Investissement historique de la banque mondiale pour l’eau et le climat au Tchad

Le Tchad bénéficie d’un soutien majeur pour faire face aux défis liés à l’eau et au changement climatique. La Banque mondiale a en effet alloué un financement record de 160 millions de dollars afin d’améliorer l’accès à cette ressource vitale et de renforcer la résilience des populations les plus vulnérables du pays. Ce projet d’envergure touche directement un million de Tchadiens, dont plus de la moitié sont des femmes.

Projet d'investissement de la Banque mondiale au Tchad pour l'eau et la résilience climatique

Un projet stratégique pour la sécurité hydrique et la stabilité

Ce financement s’inscrit dans le cadre du Projet d’appui à la sécurité de l’eau et à la résilience au Tchad (PASER), une initiative ambitieuse visant à répondre aux besoins urgents des communautés exposées aux chocs climatiques. L’objectif principal est d’accroître l’accès à des infrastructures et services durables, capables de résister aux aléas climatiques comme les sécheresses, les inondations ou encore la dégradation des sols. Le projet cible particulièrement les provinces les plus fragilisées, où les tensions autour des ressources naturelles sont exacerbées par les crises environnementales et humanitaires.

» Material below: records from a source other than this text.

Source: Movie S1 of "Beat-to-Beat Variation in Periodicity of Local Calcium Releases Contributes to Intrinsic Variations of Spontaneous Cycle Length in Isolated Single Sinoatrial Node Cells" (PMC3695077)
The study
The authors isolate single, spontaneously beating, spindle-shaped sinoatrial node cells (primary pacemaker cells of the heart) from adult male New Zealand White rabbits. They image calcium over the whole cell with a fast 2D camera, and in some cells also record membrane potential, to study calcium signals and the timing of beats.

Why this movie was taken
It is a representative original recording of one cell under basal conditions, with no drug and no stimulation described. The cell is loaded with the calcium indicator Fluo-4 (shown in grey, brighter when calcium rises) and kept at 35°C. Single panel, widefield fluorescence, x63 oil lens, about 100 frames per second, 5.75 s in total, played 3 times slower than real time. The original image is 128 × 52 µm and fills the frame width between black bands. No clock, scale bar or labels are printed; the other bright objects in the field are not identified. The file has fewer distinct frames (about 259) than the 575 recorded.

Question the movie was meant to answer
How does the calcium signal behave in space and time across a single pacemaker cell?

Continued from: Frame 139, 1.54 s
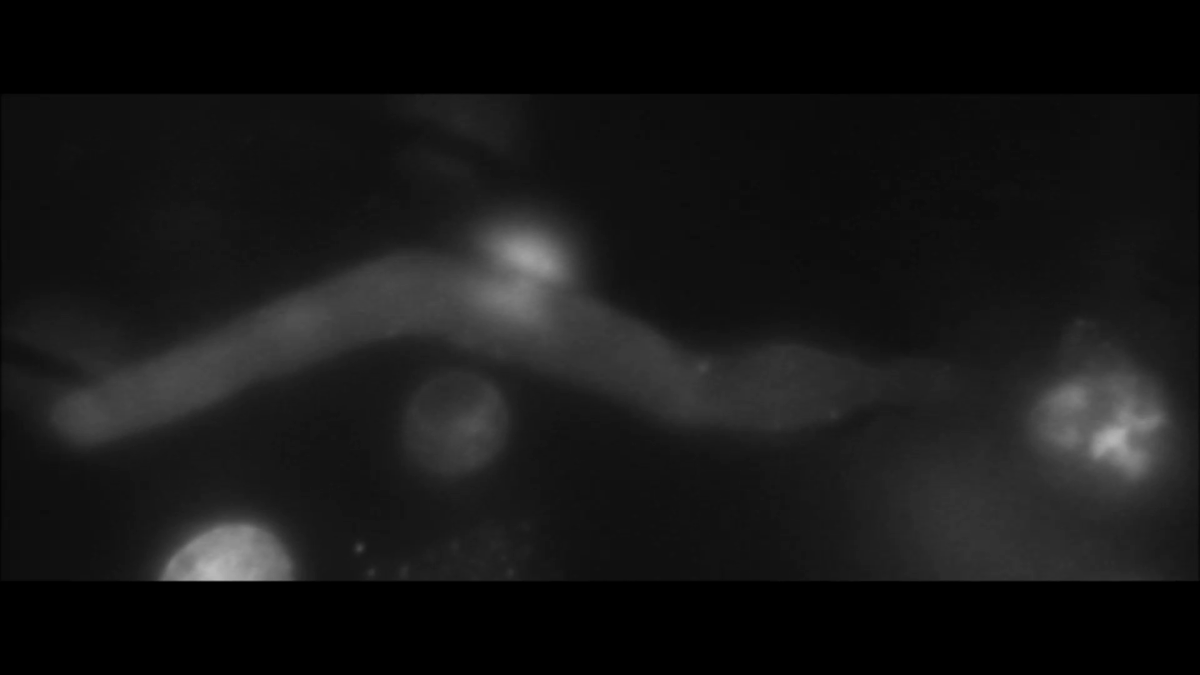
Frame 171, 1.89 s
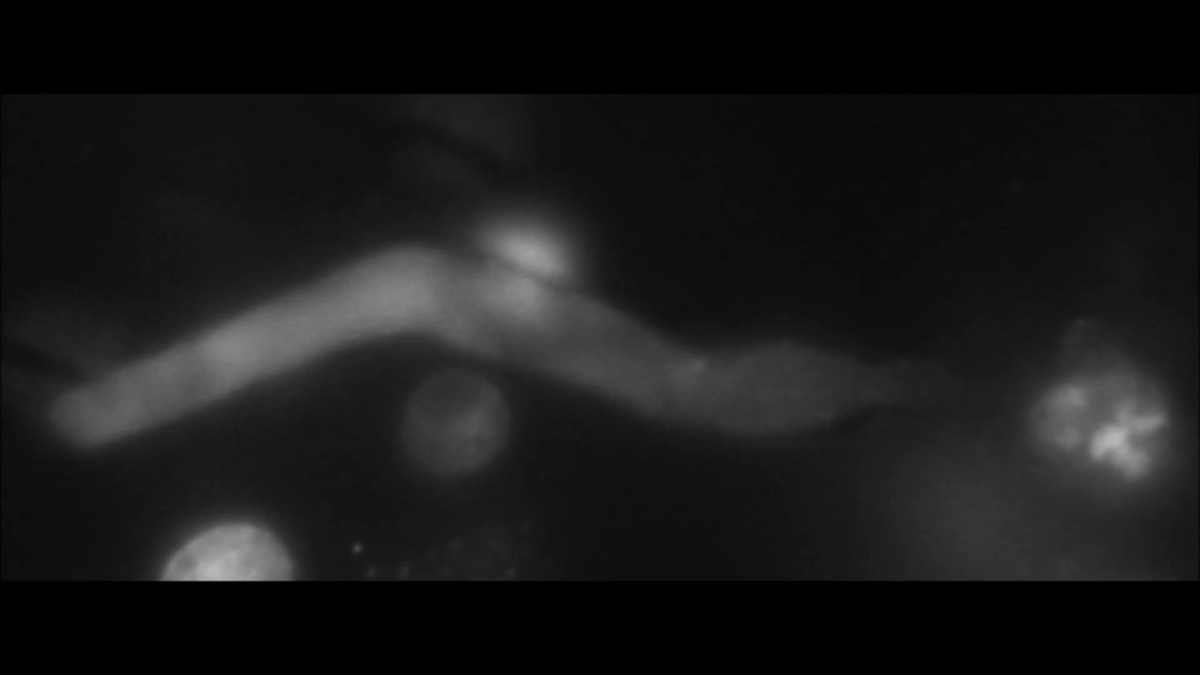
The pacemaker cell completes a whole-cell transient, clears it, then begins a new release in the long arm that spreads like a calcium wave. The 1.54 s patch grows to about 16 µm by 1.57 s, when other patches appear just before and at the narrowing; the whole cell joins near 1.59 s. At 1.63 s Fluo-4 is high in the outer arm, around the bend and into the swelling and tapered end, but lower mid-arm, where the patch began. That stretch probably released first and was already clearing or partly depleted. Fluo-4 then falls, fast at first, to a low near 1.84 s.

At 1.85 s the same arm site brightens again, so it has recovered, and by 1.87 s the patch is about 17 µm long. Its outward edge advances at roughly 0.3 mm/s and its edge toward the bend more slowly, which fits ryanodine-receptor clusters triggering their neighbours. A second patch appears separately in the outer arm at 1.86-1.88 s. By 1.89 s most of the arm is bright up to the bend, while the rest of the cell has risen only slightly. An action potential should not favour one arm for some 40 ms, which strengthens the case for spontaneous release. Onset comes about 0.31 s after the last, so local timing varies.

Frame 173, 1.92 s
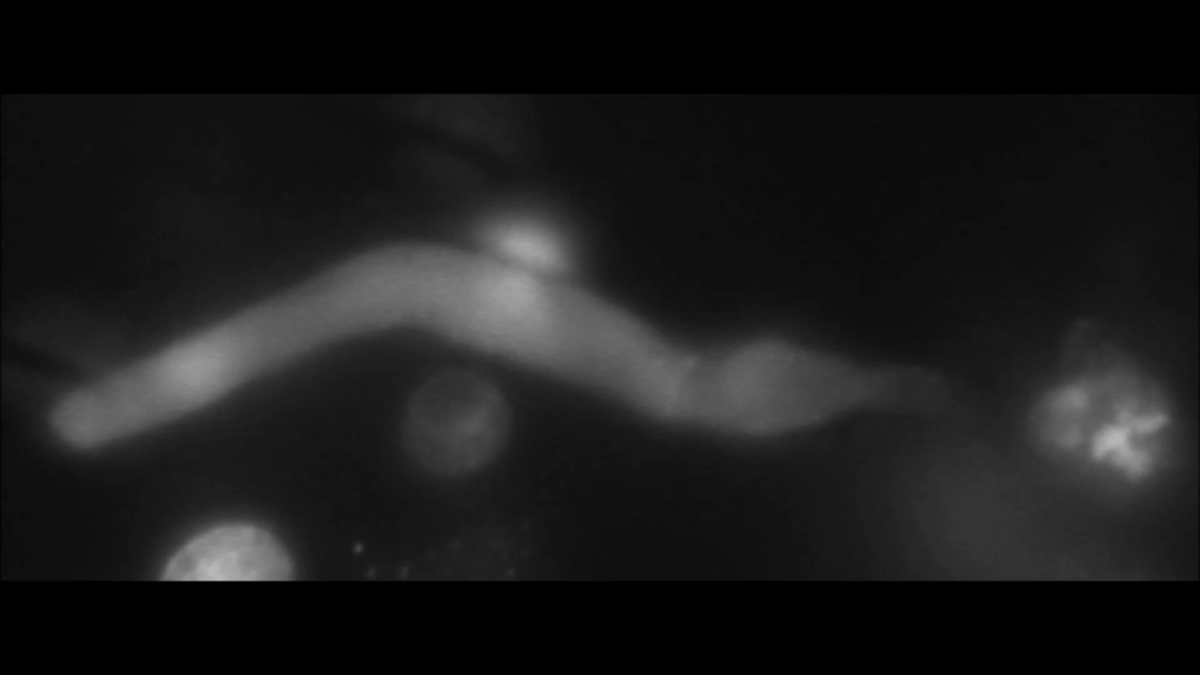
The pacemaker cell goes from a local calcium wave to a whole-cell transient, about 40-55 ms after the wave appeared. By 1.91 s Fluo-4 rises together from the presumed nucleus through the narrowing and swelling toward the tapered end, and all of it is brighter still at 1.92 s. That stretch is over 40 µm long, far too much for a wave covering a few micrometres in this time, so an action potential opening L-type channels probably triggered it. Wave first, whole cell second is what inward sodium-calcium exchange current would predict, but the order alone does not prove the wave brought the membrane to threshold. The interval since the last whole-cell rise is long, about 0.30 s, and this transient is large, as at 1.09 s.

In the outer arm, the brightest stretch moves about 6 µm toward the tip in 22 ms, roughly 0.3 mm/s, so the wave front probably continues through the triggered release. Behind it, the inner arm loses nearly half its rise while the rest of the cell is still climbing, suggesting that its release units are refractory or its store partly emptied. The swelling also shifts 1-2 µm toward the bend, probably contraction starting.

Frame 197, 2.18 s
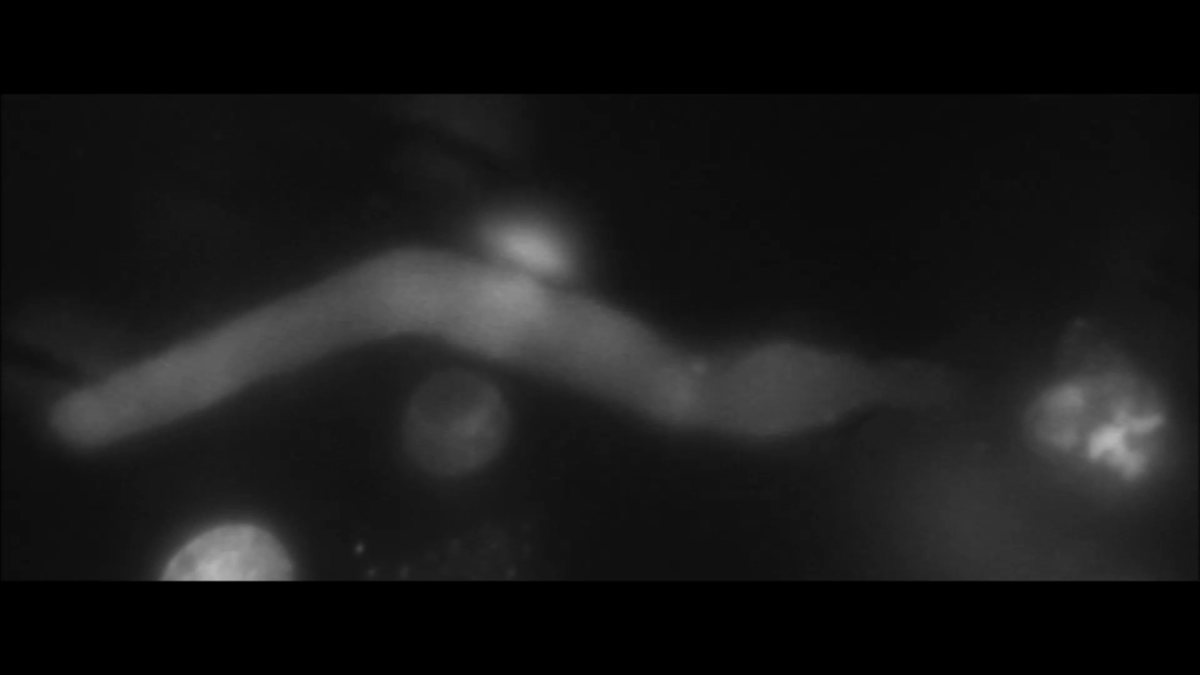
The pacemaker cell clears the triggered calcium and starts another local release in the long arm, about 70 ms before most of the cell joins. Fluo-4 falls fastest by 2.01 s and is near its low at 2.05-2.07 s. By 2.09 s the arm just before the bend brightens, the third beat in a row with early release there, so its ryanodine receptors or store probably recover soonest in this stretch of beats. At about 2.12 s the outer arm brightens with a dimmer gap of more than 10 µm between, so this is a second site rather than the first wave arriving. The far half of the cell stays low apart from a faint patch before the narrowing. An action potential should not leave half the cell nearly silent that long, which favours spontaneous late-diastolic release.

By 2.16-2.18 s the narrowing, the stretch beyond the presumed nucleus and, more weakly, the swelling have risen, probably triggered by an action potential. The transient is small and drawn out. Local onset came about 0.23 s after the last, but the whole-cell rise about 0.27 s, so early release does not fix the beat's timing by itself.

The swelling moves back 1-2 µm from the bend as calcium falls, consistent with relaxation.

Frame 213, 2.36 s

Selon les responsables de la Banque mondiale, cette opération représente bien plus qu’un simple investissement : elle contribue activement à la stabilité sociale et à la prévention des conflits. Farouk Mollah Banna, représentant résident de l’institution au Tchad, souligne que « dans un contexte où la pression sur les ressources en eau et les terres agricoles alimente les rivalités entre communautés, ce projet redonne espoir aux populations et restaure leur confiance en l’avenir ».

Un financement adapté aux défis humanitaires et climatiques

Sur les 160 millions de dollars alloués, 80 millions proviennent de la Fenêtre pour les communautés hôtes et les réfugiés (WHR). Cette enveloppe est spécifiquement dédiée aux zones accueillant des populations déplacées, en particulier les provinces de l’est du Tchad, où plus de 1,3 million de réfugiés soudanais ont trouvé refuge. Le projet vise à améliorer durablement leur accès à l’eau potable et à créer des conditions propices à l’intégration et à la cohabitation pacifique.

Le PASER s’aligne sur les priorités définies par le gouvernement tchadien dans son Plan national de développement (Chad Connexion 2030 – Programme 15). Ce plan marque une transition stratégique : passer d’une logique d’assistance d’urgence à une approche intégrée, axée sur le développement local et la résilience. « Ce projet illustre parfaitement comment les investissements de développement peuvent devenir des leviers de paix et de prévention dans les contextes les plus fragiles », explique Hawa Cissé Wagué, directrice de division par intérim de la Banque mondiale pour le Tchad.

Des impacts concrets pour les populations les plus exposées

Les retombées de ce projet seront multiples et toucheront directement les populations les plus vulnérables. Grâce à des infrastructures adaptées et à des programmes de renforcement des capacités locales, les communautés pourront mieux gérer leurs ressources et s’adapter aux changements climatiques. Parmi les bénéficiaires, plus de 50 % sont issus des communautés hôtes et réfugiées, avec une attention particulière portée aux femmes, représentant 50,6 % des bénéficiaires.

Les provinces concernées incluent non seulement les zones frontalières accueillant des réfugiés, mais aussi la capitale, N’Djamena, ainsi que d’autres localités particulièrement exposées aux risques climatiques. L’ambition est claire : offrir à un million de Tchadiens des conditions de vie plus sûres et plus dignes, tout en jetant les bases d’un avenir plus stable et résilient.